Chargeback & Showback

Showback: Show each team how much they spend, but do not charge them. Creates awareness.

Chargeback: Actually charge each team's budget for their data usage. Creates accountability.

Most organizations start with showback and move to chargeback as their data platform matures. The transition is cultural as much as technical.

Common Pitfalls

  • Optimizing storage costs instead of compute costs. Spending a week saving 50/monthonstoragewhileignoring50/month on storage while ignoring 5,000/month in unoptimized queries is backwards.
  • Not partitioning large tables. A 10 TB unpartitioned table is a ticking cost bomb. Every query pays the full table scan price.
  • Over-partitioning. Millions of tiny partitions create overhead that exceeds the savings. Partition by date, not by high-cardinality columns.
  • Running development workloads on production-grade infrastructure. Dev does not need an X-Large warehouse. Use X-Small or Small for development and testing.
  • No query cost guardrails. Without byte scan limits or cost controls, a single runaway query can cost thousands. BigQuery custom quotas and Snowflake resource monitors prevent this.
  • Ignoring idle resources.
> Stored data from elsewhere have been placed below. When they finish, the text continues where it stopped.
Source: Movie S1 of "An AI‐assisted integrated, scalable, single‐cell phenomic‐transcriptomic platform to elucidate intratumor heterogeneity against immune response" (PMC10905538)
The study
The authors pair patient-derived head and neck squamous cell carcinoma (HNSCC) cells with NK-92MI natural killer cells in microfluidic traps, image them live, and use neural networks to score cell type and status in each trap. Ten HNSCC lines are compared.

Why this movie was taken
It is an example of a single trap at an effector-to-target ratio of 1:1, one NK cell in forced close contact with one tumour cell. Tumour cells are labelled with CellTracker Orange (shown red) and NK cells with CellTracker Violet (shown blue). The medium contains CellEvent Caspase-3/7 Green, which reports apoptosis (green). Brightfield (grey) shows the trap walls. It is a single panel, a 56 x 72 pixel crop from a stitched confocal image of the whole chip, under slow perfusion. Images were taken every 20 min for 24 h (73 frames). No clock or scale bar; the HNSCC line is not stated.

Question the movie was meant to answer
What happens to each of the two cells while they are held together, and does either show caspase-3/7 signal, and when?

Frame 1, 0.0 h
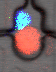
A single NK-92MI cell is pressed against a single HNSCC tumour cell, so its killing can be followed without help from neighbours. NK-92 cells are known to lack most inhibitory KIRs and to read targets through activating receptors such as NKG2D and NKp30. If activation wins, the NK cell builds an immune synapse, polarises its lytic granules and releases perforin and granzymes; granzyme B, or death ligands such as FasL, can then activate target caspases. Cleaved CellEvent binds DNA, so caspase-3/7 activity should appear as nuclear signal. The experiment asks whether this tumour cell succumbs or resists, and what happens to its attacker.

The pair already touches along a broad, slanted boundary, with the NK cell conforming to its larger partner. That allows a synapse but does not prove one, because the trap forces the contact. The tumour cell is rounded, as expected for a suspended carcinoma cell, retains its CellTracker and shows no clear caspase signal. Unexpectedly, the caspase channel is strong across most of the NK cell. It may be apoptotic already, perhaps stressed by loading, but violet-dye bleed-through or background could give the same overlap; its persistence or change will help to decide.

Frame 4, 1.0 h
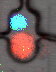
The NK cell gives up most of its broad contact without an evident hit on the tumour cell. Within 20 min it rounds up and shifts toward the trap neck, then lies obliquely across the upper trap, and by 1 h it is compact again, with only a narrow, dim zone between it and the tumour cell. Thin membrane contacts could persist unresolved there, but a stable, spread synapse looks less likely. The reshaping could be active cortical remodelling, which would argue against a fully dead cell, though slow flow could also push a soft cell around.

Caspase-channel signal still fills the NK cell almost to its edge. Without shrinkage or fragmentation, this cannot separate early apoptosis from violet-dye bleed-through. The tumour cell settles slightly deeper and keeps its CellTracker, so its membrane is probably intact. Its few caspase-channel specks change position between frames and resemble those outside the cells, so they are probably noise rather than nuclear caspase activation.

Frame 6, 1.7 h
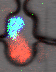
The NK cell re-engages its target. By 1.3 h it has put out a small extension toward the tumour cell, and by 1.7 h its body has elongated along the trap wall into a broader limb that overlaps the target's upper edge. Growth directed at the target suggests active, actin-driven probing by a living cell, though apoptotic blebbing or flow could also deform it. The contact could seed a synapse, but granule delivery cannot be seen here. The mixed signals at the tip probably reflect cells lying over one another; membrane transfer is possible but unproven.

The tumour cell also changes shape, narrowing at the top into a dimmer taper toward the NK cell, perhaps through its own protrusion or adhesive pulling. Its caspase-channel specks increase briefly, then vanish, so sustained caspase activation is not evident.

In the NK cell, that signal extends into the new limb. This is hard to reconcile with purely nuclear CellEvent, so it favours bleed-through and weakens the early-apoptosis reading.

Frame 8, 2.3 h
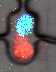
The NK cell retracts its limb but keeps hold of the target, then swings across the trap. By 2.0 h the limb has merged into a compact body with a blunt face on the tumour cell's upper end. By 2.3 h the body lies against the opposite wall, while its lower edge still overlaps the target. Pivoting about a retained contact suggests a motile NK cell scanning with some adhesion, perhaps through LFA-1 and ICAM-1, rather than a settled synapse, although flow could swing a tethered cell too.

The tumour cell keeps its taper toward the NK cell and sits slightly higher off the trap floor. The taper's persistence makes a brief distortion less likely and fits adhesive pulling or its own protrusion. Its CellTracker is retained, and its few caspase-channel specks again move between frames, so there is still no evident hit.

The NK cell's caspase-channel signal persists without shrinkage or fragmentation, so bleed-through still seems likelier than progressing apoptosis.

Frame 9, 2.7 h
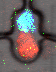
The NK cell keeps scanning rather than settling. Measured against the trap walls, it has swung back off the wall it reached at 2.3 h and moved toward the neck, where its rear now tapers, while a blunt tip still meets the tumour cell's upper end. A small lobe has appeared beside that tip, probably a new protrusion; a bleb is possible. Repeated repositioning around a retained contact fits weak or intermittent adhesion better than a spread, stable synapse, although flow may contribute.

The tumour cell stays in place, but its taper fills out into a broader shoulder beneath the NK cell. It may be relaxing as the pull on it eases, or extending its own cortex. It keeps its CellTracker and bulk, without shrinkage or fragmentation. The few caspase-channel specks within it are again in new positions, with similar ones outside, so there is still no convincing caspase activation.

The NK cell's caspase-channel signal remains cell-wide, adding no new evidence of apoptosis.

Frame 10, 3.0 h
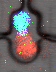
The NK cell renews its push onto the target, as it did at 1.7 h. Relative to the trap walls, it withdraws its rear from the neck and sends a narrowed front end over the tumour cell's shoulder, where the NK and tumour dyes now overlap. The side lobe is gone, so it was a short-lived protrusion or bleb, perhaps absorbed into this front. A broad rear with a tapered front fits actin-driven probing by a polarised cell, though flow could press it onto the target. The contact is deeper but still narrow, and the dye mixing may be cell overlap rather than membrane transfer.

The tumour cell holds its position, bulk and CellTracker. Its scattered caspase-channel specks have again changed places, so no lethal hit is evident.

In the NK cell, caspase-channel signal again extends into the front and looks patchier where the violet dye is weaker, as bleed-through would predict, but noise limits this comparison.

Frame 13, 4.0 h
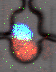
The NK cell turns its narrow probe into a broad contact, the widest so far. By 3.3 h it has drawn in the tapered front and lies across the trap, by 3.7 h it tilts back toward the neck on a blunt end, and in the last 20 min it drops onto the target and flattens against it, with NK and tumour dyes overlapping along most of that face. This fits adhesion spreading toward a synapse, which would weaken the earlier picture of only intermittent contact. However, a pulse of flow could also press the NK cell down. Persistence will be the test.

The tumour cell shortens against the trap floor, which it had almost reached, and broadens against one wall beneath the NK cell, as a soft, compressed cell would. Its CellTracker has dimmed gradually, by roughly 15% on the display since the start. The loss began before any caspase signal and has no step, so bleaching or slow dye loss is likelier than a failing membrane, and there is no blebbing or fragmentation. Its caspase-channel specks are slightly more numerous, but so are those outside, so no activation is evident. The NK cell's caspase-channel signal is still cell-wide.

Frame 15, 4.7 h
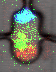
The tumour cell is now dying, and the likeliest cause is an NK hit. The broad contact lasted through 4.3 h, supporting a productive synapse over passive compression, while the target was still compact and free of caspase signal above background. By 4.7 h it shows a strong, compact caspase-3/7 patch, probably its nucleus, unlike the earlier shifting specks. Granzyme B delivered through perforin, or FasL, could activate caspases this way; in other NK-target pairs caspase-3 activity follows granzyme B by about 6 min (PMC6092488), which fits a hit within this 20-min gap. An earlier hit or spontaneous death remains possible.

Dilute CellTracker and scattered caspase signal also fill the trap up to the NK cell, while the lower body has dimmed abruptly. The tumour cell may have ballooned, or its membrane may already have failed and spilled its contents; no cell outline separates the two. Either reading points toward lytic death, perhaps through perforin damage or gasdermin E, which NK granzyme B can cleave (PMC10830654) and which causes ballooning (PMC5216131).

The NK cell has been carried off the target and flattened against the neck within the same 20 min. A swelling target could have pushed it, but it may have let go or been moved by a flow pulse. It keeps its violet dye and unchanged cell-wide caspase-channel signal.

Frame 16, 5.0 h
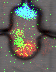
The tumour cell's diffuse caspase signal collapses within 20 min, but its dilute CellTracker only halves, so its contents have been lost incompletely. The scattered caspase signal that reached the NK cell at 4.7 h is almost gone from the upper trap, while a faint CellTracker haze there stays well above the level of the empty trap before 4.7 h. A failed membrane with slowly clearing contents would explain this, especially if the NK cell at the neck hinders perfusion; a thin, partly deflated bleb could look similar. Lytic death is the likelier reading, but the loss was not a complete washout.

What remains is a corpse on the trap floor: a CellTracker-rich lower body, probably retained, fixed-in-place protein, a dim CellTracker lobe along one wall, and the caspase-3/7 patch on that side. The patch is smaller and grainier, perhaps through loss of unbound reporter, but its persistence supports DNA-bound signal in a nucleus.

The NK cell stays wedged at the neck, its tip pushing slightly further in, and now has no visible contact with the corpse. Caspase activity in targets is thought to promote killer-cell detachment, but swelling or flow would also explain this gap. The NK cell keeps its violet dye, and its caspase-channel signal remains cell-wide.

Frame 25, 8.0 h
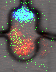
The tumour cell's caspase signal decays to a low, dispersed level and stays there. The compact caspase-3/7 patch breaks up by 5.3 h; caspase specks cover about 18% of the body then, about 10% from 6.0 h, and hover near that level to 8.0 h, still well above the background outside the trap. The slightly denser specks at 7.0 and 7.3 h thin out again at 7.7 h, so they are flicker and not a second activation. Leakage of reporter, DNA breakdown or bleaching could explain the fade; it does not rule out that the patch was nuclear.

Both cells shift together at 7.0 h: the tumour body lifts off the trap floor in one step and its dim lobe along the wall reaches further up, while the NK cell moves further into the neck. A flow or pressure change fits this simultaneous move better than renewed blebbing. The lobe then brightens slightly by 8.0 h, so some swelling of membrane-bound cytoplasm remains possible. The dilute CellTracker haze between the cells persists throughout, so the lost contents are clearing slowly or are still partly enclosed.

The NK cell stays at the neck and changes shape only modestly, moving far less per frame than before the target collapsed, without re-engaging. It keeps its violet dye and cell-wide caspase-channel signal without fragmenting, so its own death remains unproven.

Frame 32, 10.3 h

A Snowflake warehouse running 24/7 when it is only needed for 2 hours a day wastes 92% of its cost. Auto-suspend after 5 minutes of inactivity.
  • Treating cost optimization as a one-time project. Costs drift. New pipelines, new analysts, new queries. Review costs monthly and build cost awareness into the team culture.

Key Takeaways

  • Storage is cheap, compute is expensive. Optimize for compute costs first.
  • Compression (Parquet + Zstd) reduces both storage and compute costs. There is no reason not to compress.
  • Partitioning enables query engines to skip irrelevant data. Partition by date for time-series data. Ensure each partition has at least 128 MB.
  • Full table scans are the primary cost driver. Add partition filters, select specific columns, and filter early.
  • Use reserved pricing for predictable baseline workloads and on-demand for bursty peaks.
  • FinOps is a team discipline: track costs per team and pipeline, set guardrails, and review monthly. Start with showback, evolve to chargeback.